Is all your work worth it or could a change in focus and method achieve better results?
To help you to think critically on this consider your responses to the following questions:
- Who defines what quality is? And for whom?
- Whose quality do you prioritise and why?
- How much time, energy and money (e.g. additional staffing, administration and training costs) do you (your service) put into meeting external licensing and other legal requirements, expectations for conformance from the Ministry of Education and Education Review Office and professional obligations? Now, compare this with the time, energy and money put into researching, discussing, planning and anticipating children’s and parents’ wishes and perspectives.
Consider who you are providing the service for – if it is families and children then as much if not more time must go into listening to children and families about their views on quality, what they like, and what improves the quality of experience and benefits.

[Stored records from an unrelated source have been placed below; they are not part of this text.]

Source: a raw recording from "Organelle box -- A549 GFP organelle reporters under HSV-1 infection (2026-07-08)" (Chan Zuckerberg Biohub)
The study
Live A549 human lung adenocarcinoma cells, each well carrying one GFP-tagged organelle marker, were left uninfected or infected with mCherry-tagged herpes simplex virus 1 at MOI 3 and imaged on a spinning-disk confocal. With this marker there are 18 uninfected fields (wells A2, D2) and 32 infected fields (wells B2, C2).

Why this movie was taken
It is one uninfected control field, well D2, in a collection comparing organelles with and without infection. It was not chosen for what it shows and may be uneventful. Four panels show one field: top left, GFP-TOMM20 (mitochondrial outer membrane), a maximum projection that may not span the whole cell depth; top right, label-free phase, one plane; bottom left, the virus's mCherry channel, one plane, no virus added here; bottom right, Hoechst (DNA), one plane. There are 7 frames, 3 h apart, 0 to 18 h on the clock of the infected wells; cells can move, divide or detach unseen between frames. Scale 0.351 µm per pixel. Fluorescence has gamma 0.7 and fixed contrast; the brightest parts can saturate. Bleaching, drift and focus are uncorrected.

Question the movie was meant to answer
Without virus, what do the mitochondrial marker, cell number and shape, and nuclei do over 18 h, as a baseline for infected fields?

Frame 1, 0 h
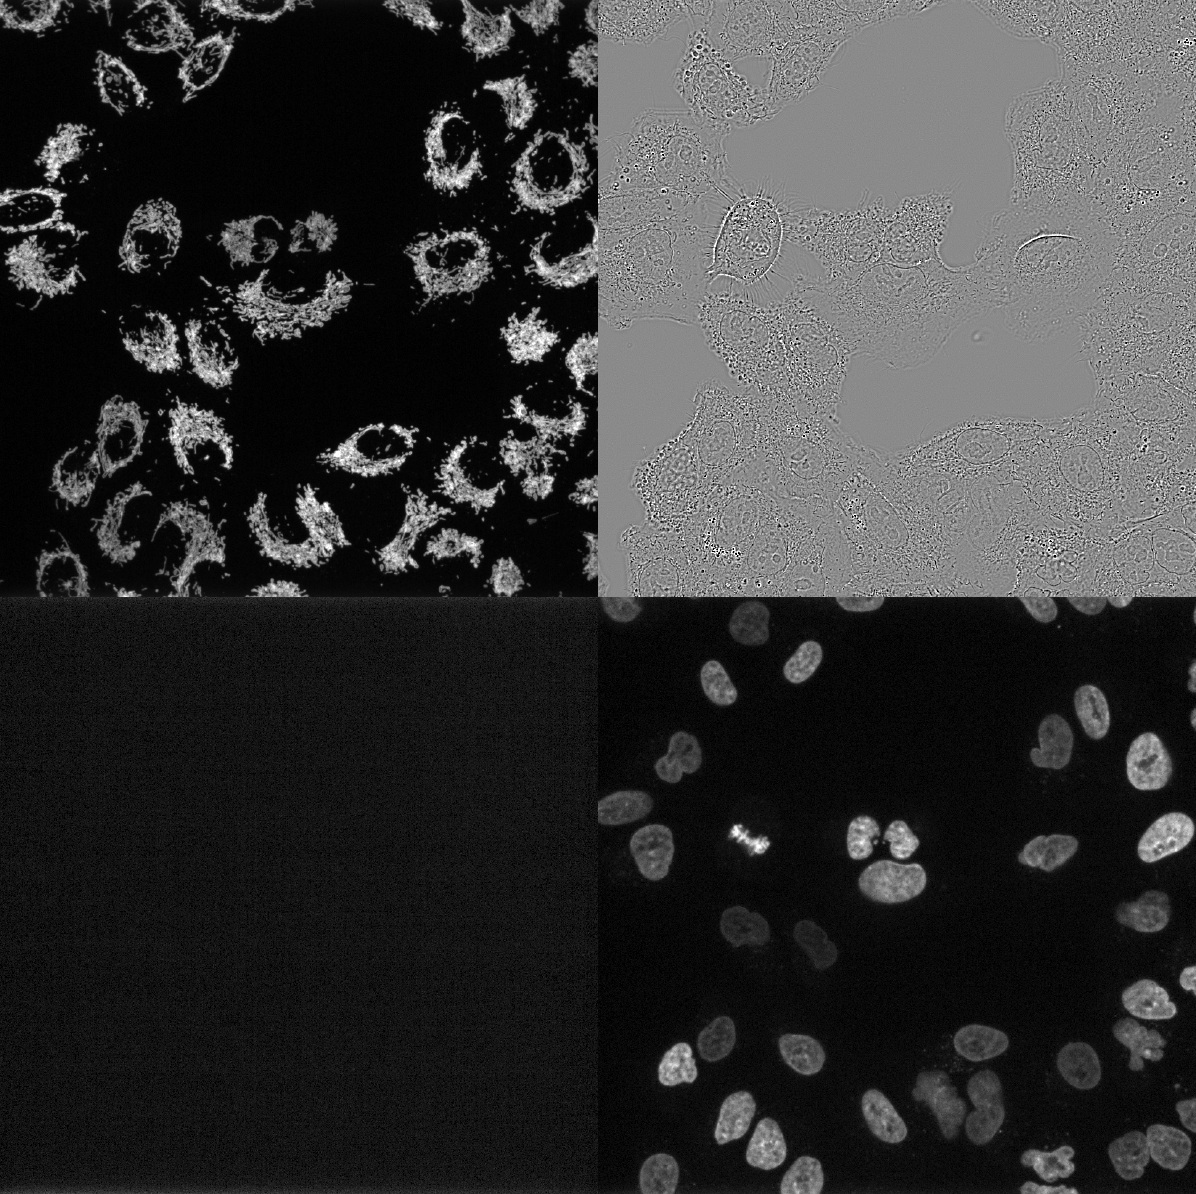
A549 cells are lung adenocarcinoma cells that grow as a spreading, proliferating epithelial sheet, and here they form a subconfluent layer with cell-free gaps they could migrate or divide into. GFP-TOMM20, a receptor subunit of the outer-membrane protein import complex, outlines their mitochondria, which in healthy cells move along microtubules and continually fuse and divide. With no virus added, the series asks how far growth, division and time alone change mitochondria and nuclei, so that HSV-1 effects can be told apart; the mCherry channel shows only background.

The population looks healthy and is cycling. Most cells gather short tubules and threads into rings or crescents around the nucleus, often to one side, with few mitochondria reaching the thin, spread margins. One cell is in mitosis, probably metaphase: its chromosomes are condensed into a plate, and its body has rounded up while retraction fibres still anchor it to the substrate. Its mitochondria surround a cleared central region, probably the space taken by spindle and chromosomes. Nearby, two small, paired nuclei with compact, dimmer mitochondrial clusters are probably recent daughters. Interphase nuclei are mostly smooth ovals, but several are lobed, so irregular nuclei exist here without infection. Their uneven Hoechst signal may reflect DNA content, dye uptake or focal plane.

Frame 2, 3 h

Your Quality Sits Above Regulatory Standards
Parents will have their own reasons for selecting your particular service. They are likely to have already factored into their decision the organisational characteristics of your service (e.g. location, hours, look and feel).
If your service follows a particular educational philosophy such as Montessori or Rudolf Steiner or has a particular cultural perspective then this could well be important, and a key reason for families to select your service.
To assist parents with their choice you should provide written information and also discuss the organisational, philosophical and cultural characteristics of your service with them (and if possible other family members). Simply telling parents that your service is a quality one that is licensed and mentioning other features (e.g. qualified teachers, high adult-child ratio) is not giving parents sufficient information to help them to make their choice.
It is useful to increase parents comfort and support for your service, to have in place a really good induction process including inviting parents with their child to have a number of visits on different days prior to starting.
There are three different, distinct dimensions of quality in the early childhood field, namely: “standards”, “organisational culture/excellence”, and “client benefits”.
Beyond the organisational, philosophical and cultural characteristics that define the quality of your type of service it is possible to strive for higher quality. To describe this higher quality the concept used here is that of “remarkable” quality.
Your most direct stakeholders – children, and their parents and families – are the people for whom you will be constantly assessing quality to see if it is remarkable for them, meets their expectations and provides value.
To go down the road to providing a remarkable quality service you need to be willing to be involved with families. You will be non-judgmental and show respect, display openness, have an ability to take on board values that are not your own and transmit an attitude that nothing is too much trouble.
To be remarkable means delighting and exceeding expectations, providing value and making a positive contribution to families. What is remarkable for one family today may not be remarkable tomorrow. Further every child, every parent and every family will have different perceptions based on experience, their values and what they think.